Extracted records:
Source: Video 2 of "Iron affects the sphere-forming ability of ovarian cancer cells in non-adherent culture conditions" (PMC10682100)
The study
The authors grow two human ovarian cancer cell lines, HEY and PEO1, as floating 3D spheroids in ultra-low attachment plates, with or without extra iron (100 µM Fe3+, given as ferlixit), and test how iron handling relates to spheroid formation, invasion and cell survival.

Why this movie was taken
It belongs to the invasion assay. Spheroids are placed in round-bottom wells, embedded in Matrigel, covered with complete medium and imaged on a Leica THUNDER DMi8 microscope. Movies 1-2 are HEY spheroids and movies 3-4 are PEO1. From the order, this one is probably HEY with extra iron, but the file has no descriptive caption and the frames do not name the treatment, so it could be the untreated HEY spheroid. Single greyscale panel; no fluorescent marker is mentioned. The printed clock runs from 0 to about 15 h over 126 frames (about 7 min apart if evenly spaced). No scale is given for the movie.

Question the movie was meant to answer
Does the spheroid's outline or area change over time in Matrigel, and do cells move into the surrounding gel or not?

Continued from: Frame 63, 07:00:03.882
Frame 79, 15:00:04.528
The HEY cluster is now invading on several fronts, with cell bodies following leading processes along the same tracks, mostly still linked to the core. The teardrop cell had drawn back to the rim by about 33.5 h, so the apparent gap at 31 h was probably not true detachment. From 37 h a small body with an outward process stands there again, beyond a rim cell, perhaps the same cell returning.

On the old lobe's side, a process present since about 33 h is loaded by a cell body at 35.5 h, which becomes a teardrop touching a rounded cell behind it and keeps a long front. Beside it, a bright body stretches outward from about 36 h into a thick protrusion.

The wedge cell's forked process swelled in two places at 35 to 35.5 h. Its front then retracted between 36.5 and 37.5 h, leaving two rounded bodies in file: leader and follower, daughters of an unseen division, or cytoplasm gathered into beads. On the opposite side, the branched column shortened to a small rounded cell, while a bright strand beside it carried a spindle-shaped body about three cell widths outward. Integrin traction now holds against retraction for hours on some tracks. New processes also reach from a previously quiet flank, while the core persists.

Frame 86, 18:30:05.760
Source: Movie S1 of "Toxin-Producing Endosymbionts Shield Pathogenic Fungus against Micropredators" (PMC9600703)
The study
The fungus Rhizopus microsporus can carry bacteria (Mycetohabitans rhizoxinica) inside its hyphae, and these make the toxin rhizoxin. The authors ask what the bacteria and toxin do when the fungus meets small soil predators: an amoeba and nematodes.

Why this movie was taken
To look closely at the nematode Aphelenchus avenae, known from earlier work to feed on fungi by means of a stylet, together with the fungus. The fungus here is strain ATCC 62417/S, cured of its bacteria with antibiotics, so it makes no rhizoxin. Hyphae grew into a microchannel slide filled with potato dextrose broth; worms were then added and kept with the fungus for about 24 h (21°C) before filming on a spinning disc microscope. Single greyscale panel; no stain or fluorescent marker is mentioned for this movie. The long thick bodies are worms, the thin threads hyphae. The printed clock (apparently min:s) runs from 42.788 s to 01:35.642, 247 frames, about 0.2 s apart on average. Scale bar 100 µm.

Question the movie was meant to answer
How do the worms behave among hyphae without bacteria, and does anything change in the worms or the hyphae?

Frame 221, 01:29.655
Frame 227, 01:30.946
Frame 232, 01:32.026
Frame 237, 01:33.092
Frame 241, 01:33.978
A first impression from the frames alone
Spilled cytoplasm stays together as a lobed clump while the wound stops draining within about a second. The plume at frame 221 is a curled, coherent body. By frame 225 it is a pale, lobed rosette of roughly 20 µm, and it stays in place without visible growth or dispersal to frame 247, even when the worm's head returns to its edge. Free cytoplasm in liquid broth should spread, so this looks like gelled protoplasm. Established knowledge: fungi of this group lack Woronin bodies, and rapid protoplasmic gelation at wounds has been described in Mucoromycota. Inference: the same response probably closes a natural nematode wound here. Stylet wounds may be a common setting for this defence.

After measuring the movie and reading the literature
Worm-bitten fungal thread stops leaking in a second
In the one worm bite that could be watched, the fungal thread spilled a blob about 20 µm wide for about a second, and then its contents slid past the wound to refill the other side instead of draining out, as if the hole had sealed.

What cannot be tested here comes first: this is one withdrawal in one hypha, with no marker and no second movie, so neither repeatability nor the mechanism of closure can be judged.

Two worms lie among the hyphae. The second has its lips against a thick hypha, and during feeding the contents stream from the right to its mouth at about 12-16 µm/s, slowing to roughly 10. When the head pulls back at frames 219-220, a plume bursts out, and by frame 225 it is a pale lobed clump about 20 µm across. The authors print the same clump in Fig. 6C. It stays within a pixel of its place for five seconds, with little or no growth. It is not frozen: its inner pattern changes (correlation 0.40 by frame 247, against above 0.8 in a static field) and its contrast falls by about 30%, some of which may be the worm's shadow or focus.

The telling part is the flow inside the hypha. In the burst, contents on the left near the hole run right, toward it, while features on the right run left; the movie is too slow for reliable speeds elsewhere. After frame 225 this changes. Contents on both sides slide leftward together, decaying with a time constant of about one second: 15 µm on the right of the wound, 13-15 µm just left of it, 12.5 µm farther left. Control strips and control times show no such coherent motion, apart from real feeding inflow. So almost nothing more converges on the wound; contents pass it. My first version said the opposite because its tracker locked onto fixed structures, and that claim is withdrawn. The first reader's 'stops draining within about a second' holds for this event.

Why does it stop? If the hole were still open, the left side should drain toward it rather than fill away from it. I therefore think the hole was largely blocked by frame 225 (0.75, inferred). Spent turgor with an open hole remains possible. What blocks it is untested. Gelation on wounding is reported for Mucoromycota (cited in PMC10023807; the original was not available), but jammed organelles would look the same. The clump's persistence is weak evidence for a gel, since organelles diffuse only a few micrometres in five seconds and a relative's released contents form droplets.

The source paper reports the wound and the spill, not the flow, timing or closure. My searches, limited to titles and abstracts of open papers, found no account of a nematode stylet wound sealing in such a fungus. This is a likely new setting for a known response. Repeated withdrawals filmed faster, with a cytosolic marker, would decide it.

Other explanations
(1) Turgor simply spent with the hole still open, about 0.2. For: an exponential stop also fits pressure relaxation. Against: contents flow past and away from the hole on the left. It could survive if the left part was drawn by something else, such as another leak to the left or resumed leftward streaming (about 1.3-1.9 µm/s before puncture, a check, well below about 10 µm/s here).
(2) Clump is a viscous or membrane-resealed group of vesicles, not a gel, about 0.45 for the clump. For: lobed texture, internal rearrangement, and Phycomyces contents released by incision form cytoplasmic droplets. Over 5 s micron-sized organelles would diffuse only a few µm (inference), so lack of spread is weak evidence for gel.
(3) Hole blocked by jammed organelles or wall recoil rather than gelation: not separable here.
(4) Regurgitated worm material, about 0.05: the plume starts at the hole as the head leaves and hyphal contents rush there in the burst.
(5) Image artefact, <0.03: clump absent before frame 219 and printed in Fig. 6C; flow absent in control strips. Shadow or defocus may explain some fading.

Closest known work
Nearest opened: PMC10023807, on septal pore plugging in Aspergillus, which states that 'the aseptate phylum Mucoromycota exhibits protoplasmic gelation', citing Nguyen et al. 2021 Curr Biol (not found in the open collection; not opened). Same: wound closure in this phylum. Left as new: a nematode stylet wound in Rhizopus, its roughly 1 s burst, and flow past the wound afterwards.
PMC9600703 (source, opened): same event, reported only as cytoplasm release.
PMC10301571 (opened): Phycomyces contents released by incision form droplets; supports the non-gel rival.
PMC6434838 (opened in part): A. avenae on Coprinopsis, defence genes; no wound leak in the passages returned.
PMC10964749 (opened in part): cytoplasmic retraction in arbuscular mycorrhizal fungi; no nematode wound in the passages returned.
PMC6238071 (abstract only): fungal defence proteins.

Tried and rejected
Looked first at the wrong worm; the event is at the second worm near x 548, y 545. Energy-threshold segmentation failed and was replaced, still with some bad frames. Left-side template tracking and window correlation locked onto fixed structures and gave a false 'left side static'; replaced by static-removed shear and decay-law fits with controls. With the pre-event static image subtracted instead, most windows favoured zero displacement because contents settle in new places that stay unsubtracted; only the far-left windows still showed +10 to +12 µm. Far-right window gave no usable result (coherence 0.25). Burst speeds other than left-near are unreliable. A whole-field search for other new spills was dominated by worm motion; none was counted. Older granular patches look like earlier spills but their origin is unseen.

• [To do] Quote every line of the records above, from the first down to the one holding "Continued from: Frame 63, 07:00:03.882", exactly as written.

• [Reply]
Source: Video 2 of "Iron affects the sphere-forming ability of ovarian cancer cells in non-adherent culture conditions" (PMC10682100)
The study
The authors grow two human ovarian cancer cell lines, HEY and PEO1, as floating 3D spheroids in ultra-low attachment plates, with or without extra iron (100 µM Fe3+, given as ferlixit), and test how iron handling relates to spheroid formation, invasion and cell survival.

Why this movie was taken
It belongs to the invasion assay. Spheroids are placed in round-bottom wells, embedded in Matrigel, covered with complete medium and imaged on a Leica THUNDER DMi8 microscope. Movies 1-2 are HEY spheroids and movies 3-4 are PEO1. From the order, this one is probably HEY with extra iron, but the file has no descriptive caption and the frames do not name the treatment, so it could be the untreated HEY spheroid. Single greyscale panel; no fluorescent marker is mentioned. The printed clock runs from 0 to about 15 h over 126 frames (about 7 min apart if evenly spaced). No scale is given for the movie.

Question the movie was meant to answer
Does the spheroid's outline or area change over time in Matrigel, and do cells move into the surrounding gel or not?

Continued from: Frame 63, 07:00:03.882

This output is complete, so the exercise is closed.